21.1.16
Candidate Talk: Dr. Yakir Hadad
Department of electrical and computer engineering, The University of Texas at Austin
Yakir Hadad is a candidate to join the Physical Electrionics department in October 2016. He received his B.Sc. and M.Sc. (both summa cum laude) in electrical and computer engineering from Ben-Gurion University in 2006 and 2008, respectively, and a Ph.D. in electrical engineering from Tel-Aviv University in 2014. Since then he is a post-doctoral fellow at the Metamaterials and Plasmonics group led by Prof. Andrea Alu in the University of Texas at Austin working on various applications of complex media, including time variant, and nonlinear. He is currently also a visiting researcher in FOM institute AMOLF, Amsterdam, working on the theory of ordered and disordered plasmonic distributed feedback lasers. His main research interests are wave phenomena in complex media, and analytical modelling in electrodynamics.

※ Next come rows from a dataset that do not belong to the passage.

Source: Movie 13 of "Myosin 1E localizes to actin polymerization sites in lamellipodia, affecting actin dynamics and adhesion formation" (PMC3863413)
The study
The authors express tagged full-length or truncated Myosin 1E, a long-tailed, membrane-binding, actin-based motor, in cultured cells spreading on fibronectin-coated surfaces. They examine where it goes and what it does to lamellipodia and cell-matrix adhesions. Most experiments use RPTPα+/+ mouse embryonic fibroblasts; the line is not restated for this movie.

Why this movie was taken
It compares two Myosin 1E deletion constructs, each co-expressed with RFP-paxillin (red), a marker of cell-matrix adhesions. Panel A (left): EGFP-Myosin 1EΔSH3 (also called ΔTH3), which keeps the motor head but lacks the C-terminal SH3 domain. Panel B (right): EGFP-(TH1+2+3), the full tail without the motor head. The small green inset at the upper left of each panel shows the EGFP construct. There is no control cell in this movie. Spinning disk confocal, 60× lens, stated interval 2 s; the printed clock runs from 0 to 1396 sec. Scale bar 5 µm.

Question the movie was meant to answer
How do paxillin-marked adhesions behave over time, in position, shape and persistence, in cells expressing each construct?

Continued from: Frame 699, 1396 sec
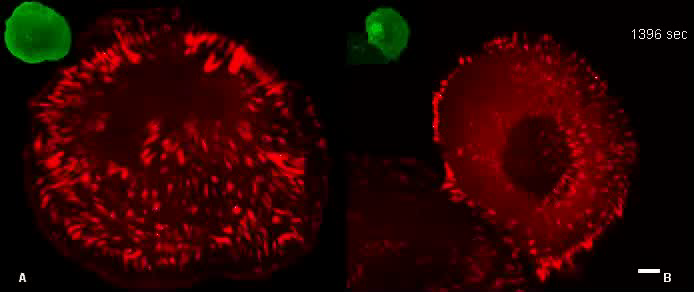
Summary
Spreading fibroblasts push out actin-driven lamellipodia and anchor them to fibronectin through integrin adhesions that recruit paxillin. The tail-expressing cell's free margin advanced by 1–3 µm, mainly in the first 100 s, then drew back slightly while the contact corner gained a new foothold by 356 s. Small paxillin puncta became discrete by 208–356 s, enlarged modestly until about 500 s and then persisted; those near the contact corner drew into a band. A row over the nuclear margin, clear from about 390 s, lasted to 1396 s. Two abrupt brightness steps, near 84 and 1028 s, were imaging changes; between and after them cytoplasmic signal fell gradually.

The ΔSH3 cell began with a paxillin belt, and its edge never settled. The lobe opposite the merged adhesions grew until about 150 s and collapsed by 536 s. The lobe beside the merged adhesions advanced 6–7 µm by 536–716 s, then retracted almost completely between 780 and 1108 s, as the EGFP image also shows. A second lobe grew from about 356 to 1028 s, and a sheet on the margin opposite it spread from 780 s to the end. Meanwhile, the area of paxillin adhesions beneath the body about doubled, mostly between 330 and 780 s, and they lengthened. The merged adhesions kept their site but ended thinner and divided.

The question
Largely answered for these two cells. In the ΔSH3 cell, belt adhesions stayed within about 1 µm of their sites while lobes advanced and withdrew beyond them; adhesions beneath the body enlarged and elongated, and at least one formed after 650 s and lasted to the end. Losses were confined to a belt sector (by 536 s), part of the merged adhesions and small spots on retracting lobes. The lobe-edge spots moved inward by about 5 µm between 900 and 1396 s, so not every adhesion was fixed. In the tail-expressing cell, paxillin was initially diffuse, then formed mostly short adhesions that stayed put for many minutes. Individual lifetimes are uncertain because of crowding, compression and brightness changes. With one cell per construct, different starting stages, no control and possible endogenous Myosin 1E, the movie cannot show that either deletion caused these behaviours.

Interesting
1. As the thin lobe of the ΔSH3 cell retracts, paxillin spots on its edge first brighten (by 900 s) and then move inward at roughly 0.6 µm/min, close to the slow lamellar actin flow of about 0.5 µm/min measured in other spreading fibroblasts (PMC2535565). They may be gripped by that flow and reinforced by it before they slip. I'm sure of the inward movement and unsure of the cause; test with two-colour actin and paxillin imaging and brief Rho-kinase inhibition.

2. The ΔSH3 cell's belt loses about half its paxillin in one sector by 536 s, before the edge there moves; the second lobe starts just beside that sector from about 356 s and extends across it after 600 s. Adhesion loss may permit local protrusion. I'm moderately sure of the order, but it is one event; test by TIRF of paxillin and actin, with local Rac activation.

3. The tail construct's EGFP is concentrated on the contact side of the nucleus, with puncta at 356 s, whereas EGFP-ΔSH3 fills its cell with a slightly brighter rim. The motor head may be needed to reach the edge, while the tail binds internal membranes. Confidence is low because the insets are small and cell thickness varies; test with full-size imaging, endosome and Golgi markers, and a TH1 lipid-binding mutant. The tail-expressing cell's nucleus also drifts about 2–3 µm away from the neighbour, for unknown reasons.

Exotic wave phenomena in time-variant and nonlinear media
Abstract: Lorentz reciprocity imposes constraints on radiation and scattering. For instance, a reciprocal antenna in a reciprocal medium will have identical transmission and reception; therefore, in a dense environment a directive antenna will be prone to ‘hear’ its own echoes. In another context, Kirchhoff’s law of thermal radiation dictates that at thermal equilibrium emission and absorption rates are equal, thus imposing intrinsic constraint on efficiency of thermal energy conversion systems. Likewise, a scattering matrix in reciprocal medium will be symmetric, implying particularly that a metasurface that reflects plane wave A to plane wave B will necessarily do the reciprocal process, from B to A, with identical efficiency. Recent works have shown that in very high-Q ring resonators weak spatiotemporal modulation can create drastic non-reciprocity. In the first part of the talk I will show theoretically and experimentally that despite the typically low-Q of radiating and scattering systems, by a proper design that takes advantage of the light-cone natural filtering property, a weak and slow spatiotemporal modulation can exhibit also in these systems significant non-reciprocity, and even completely shut down the transmission or reception channels of an antenna. Possible applications are in radio frequency communication systems, nanophotonics, energy-harvesting and thermal management.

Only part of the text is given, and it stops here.